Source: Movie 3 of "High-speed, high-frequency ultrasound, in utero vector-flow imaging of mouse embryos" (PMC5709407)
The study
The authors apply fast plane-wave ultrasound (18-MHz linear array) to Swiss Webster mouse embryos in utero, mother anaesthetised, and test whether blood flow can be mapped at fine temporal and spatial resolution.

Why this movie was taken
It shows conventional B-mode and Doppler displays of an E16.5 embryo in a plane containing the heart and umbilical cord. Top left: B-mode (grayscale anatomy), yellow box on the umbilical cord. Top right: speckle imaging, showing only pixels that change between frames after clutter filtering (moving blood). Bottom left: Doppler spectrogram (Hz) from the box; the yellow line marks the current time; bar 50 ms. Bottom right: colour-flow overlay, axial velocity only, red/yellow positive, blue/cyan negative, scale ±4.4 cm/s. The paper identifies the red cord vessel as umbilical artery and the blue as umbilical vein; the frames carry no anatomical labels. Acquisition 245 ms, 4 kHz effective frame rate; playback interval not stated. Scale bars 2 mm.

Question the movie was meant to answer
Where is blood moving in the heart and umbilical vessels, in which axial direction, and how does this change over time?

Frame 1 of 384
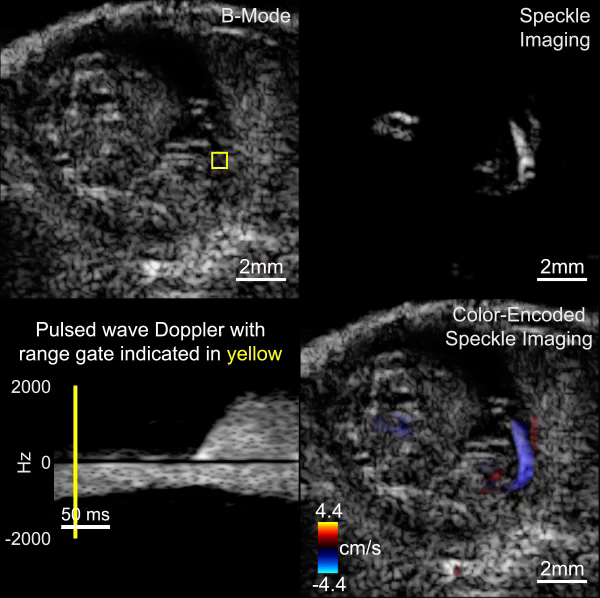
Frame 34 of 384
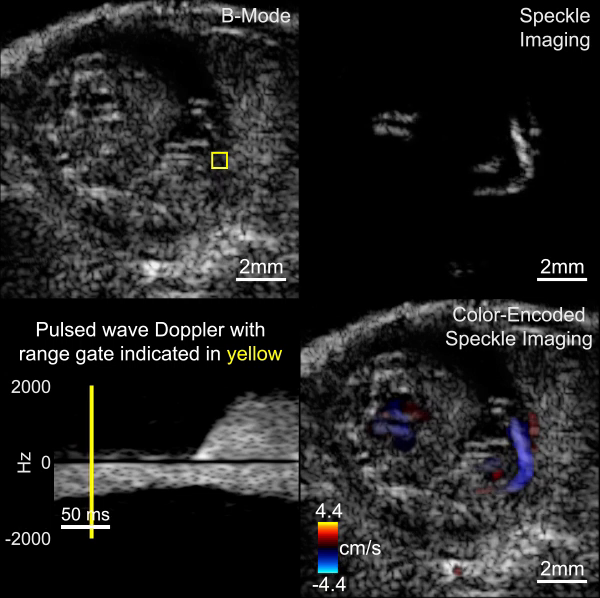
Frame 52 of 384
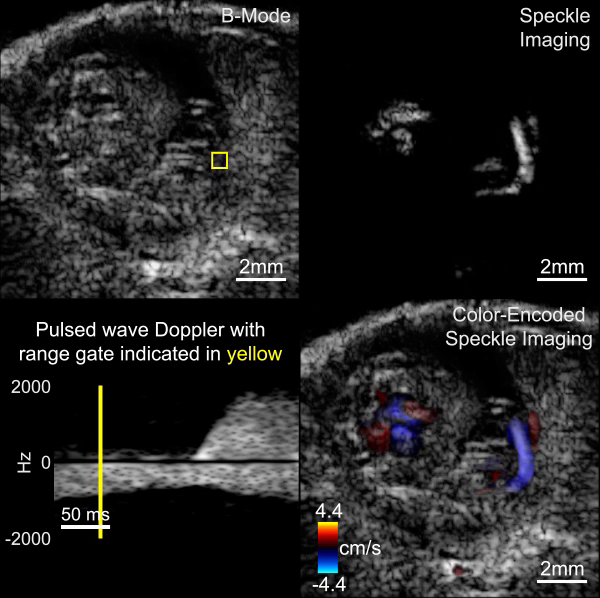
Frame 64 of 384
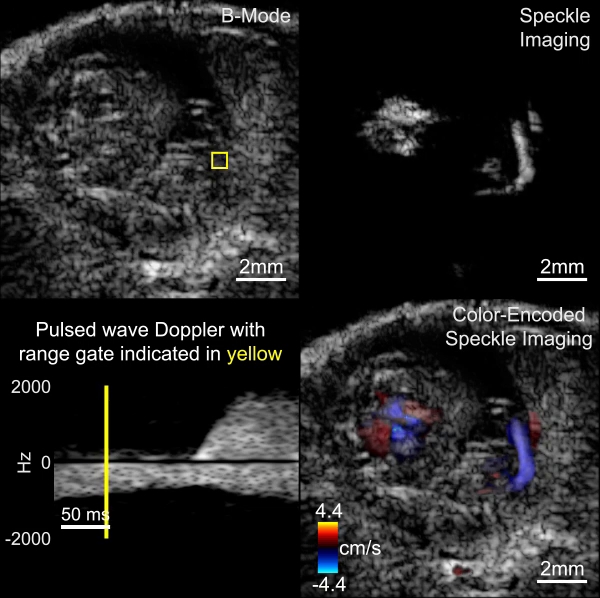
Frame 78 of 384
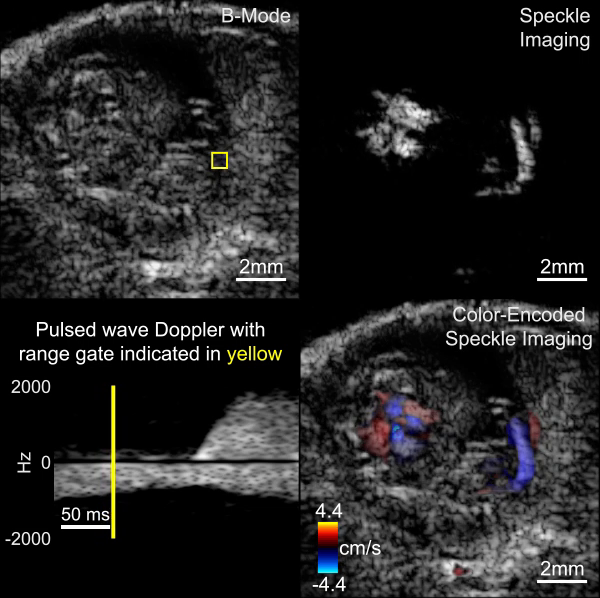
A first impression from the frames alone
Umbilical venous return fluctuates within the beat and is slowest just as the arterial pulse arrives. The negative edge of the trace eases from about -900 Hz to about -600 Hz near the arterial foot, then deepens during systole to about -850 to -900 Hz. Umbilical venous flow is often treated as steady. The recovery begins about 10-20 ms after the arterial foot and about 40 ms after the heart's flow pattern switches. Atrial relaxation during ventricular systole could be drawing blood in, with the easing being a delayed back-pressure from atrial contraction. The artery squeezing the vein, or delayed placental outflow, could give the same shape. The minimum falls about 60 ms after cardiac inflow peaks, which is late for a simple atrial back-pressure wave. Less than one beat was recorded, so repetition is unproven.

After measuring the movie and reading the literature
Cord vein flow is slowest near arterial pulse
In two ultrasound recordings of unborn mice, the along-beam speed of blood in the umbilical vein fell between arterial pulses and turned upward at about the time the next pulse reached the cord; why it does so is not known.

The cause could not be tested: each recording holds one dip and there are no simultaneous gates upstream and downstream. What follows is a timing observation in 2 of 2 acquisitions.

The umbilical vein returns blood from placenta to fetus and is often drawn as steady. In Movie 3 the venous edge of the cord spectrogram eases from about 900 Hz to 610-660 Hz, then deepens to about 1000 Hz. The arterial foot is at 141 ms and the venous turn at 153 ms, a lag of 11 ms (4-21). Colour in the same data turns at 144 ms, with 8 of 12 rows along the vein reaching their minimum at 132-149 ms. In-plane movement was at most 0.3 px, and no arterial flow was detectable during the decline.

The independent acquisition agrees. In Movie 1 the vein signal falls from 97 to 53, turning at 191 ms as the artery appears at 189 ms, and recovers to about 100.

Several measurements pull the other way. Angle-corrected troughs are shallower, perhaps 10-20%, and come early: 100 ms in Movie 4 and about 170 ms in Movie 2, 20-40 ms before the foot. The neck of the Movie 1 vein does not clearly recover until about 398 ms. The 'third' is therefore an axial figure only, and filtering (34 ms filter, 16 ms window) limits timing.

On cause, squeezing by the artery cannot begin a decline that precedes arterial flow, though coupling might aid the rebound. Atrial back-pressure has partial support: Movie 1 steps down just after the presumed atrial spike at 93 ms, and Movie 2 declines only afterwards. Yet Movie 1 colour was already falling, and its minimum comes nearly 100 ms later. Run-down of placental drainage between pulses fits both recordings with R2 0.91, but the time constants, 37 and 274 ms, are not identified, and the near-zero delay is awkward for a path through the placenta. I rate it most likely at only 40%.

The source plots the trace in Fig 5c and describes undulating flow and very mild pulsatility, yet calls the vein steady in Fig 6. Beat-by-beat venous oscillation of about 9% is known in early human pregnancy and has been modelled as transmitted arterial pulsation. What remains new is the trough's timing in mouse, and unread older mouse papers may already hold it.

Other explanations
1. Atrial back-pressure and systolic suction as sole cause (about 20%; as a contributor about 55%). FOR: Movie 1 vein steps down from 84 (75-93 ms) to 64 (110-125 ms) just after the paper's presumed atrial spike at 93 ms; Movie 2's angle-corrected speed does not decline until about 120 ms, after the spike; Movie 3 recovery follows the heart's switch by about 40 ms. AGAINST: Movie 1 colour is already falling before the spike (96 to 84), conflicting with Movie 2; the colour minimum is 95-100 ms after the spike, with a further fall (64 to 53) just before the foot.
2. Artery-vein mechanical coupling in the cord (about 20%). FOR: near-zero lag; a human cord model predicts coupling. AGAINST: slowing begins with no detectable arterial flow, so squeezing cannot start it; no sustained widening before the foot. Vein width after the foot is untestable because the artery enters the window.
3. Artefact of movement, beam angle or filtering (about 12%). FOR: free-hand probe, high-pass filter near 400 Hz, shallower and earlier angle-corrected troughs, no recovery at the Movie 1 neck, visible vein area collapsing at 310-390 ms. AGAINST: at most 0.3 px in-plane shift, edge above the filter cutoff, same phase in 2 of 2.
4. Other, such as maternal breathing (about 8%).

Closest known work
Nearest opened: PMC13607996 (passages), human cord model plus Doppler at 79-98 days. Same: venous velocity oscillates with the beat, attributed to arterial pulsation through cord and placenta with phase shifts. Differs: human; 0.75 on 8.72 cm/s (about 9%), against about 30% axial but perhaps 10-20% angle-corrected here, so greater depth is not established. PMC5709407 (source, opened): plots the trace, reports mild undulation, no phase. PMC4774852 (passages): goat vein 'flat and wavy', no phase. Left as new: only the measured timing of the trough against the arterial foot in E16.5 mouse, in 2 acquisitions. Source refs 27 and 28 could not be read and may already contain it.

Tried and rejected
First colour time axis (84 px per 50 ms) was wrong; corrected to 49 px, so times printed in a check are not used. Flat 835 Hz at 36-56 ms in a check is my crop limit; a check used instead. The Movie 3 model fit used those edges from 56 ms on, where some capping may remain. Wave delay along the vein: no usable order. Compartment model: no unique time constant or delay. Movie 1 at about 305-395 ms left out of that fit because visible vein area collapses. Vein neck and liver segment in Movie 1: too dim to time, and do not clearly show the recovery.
----------------------------------------
* _Activity_
Copy needed, without pictures: the lines of the listing above from the line containing "Frame 1 of 384" up to and including the line containing "Frame 78 of 384", set down exactly.

* _Answer to the exercise_
Frame 1 of 384
Frame 34 of 384
Frame 52 of 384
Frame 64 of 384
Frame 78 of 384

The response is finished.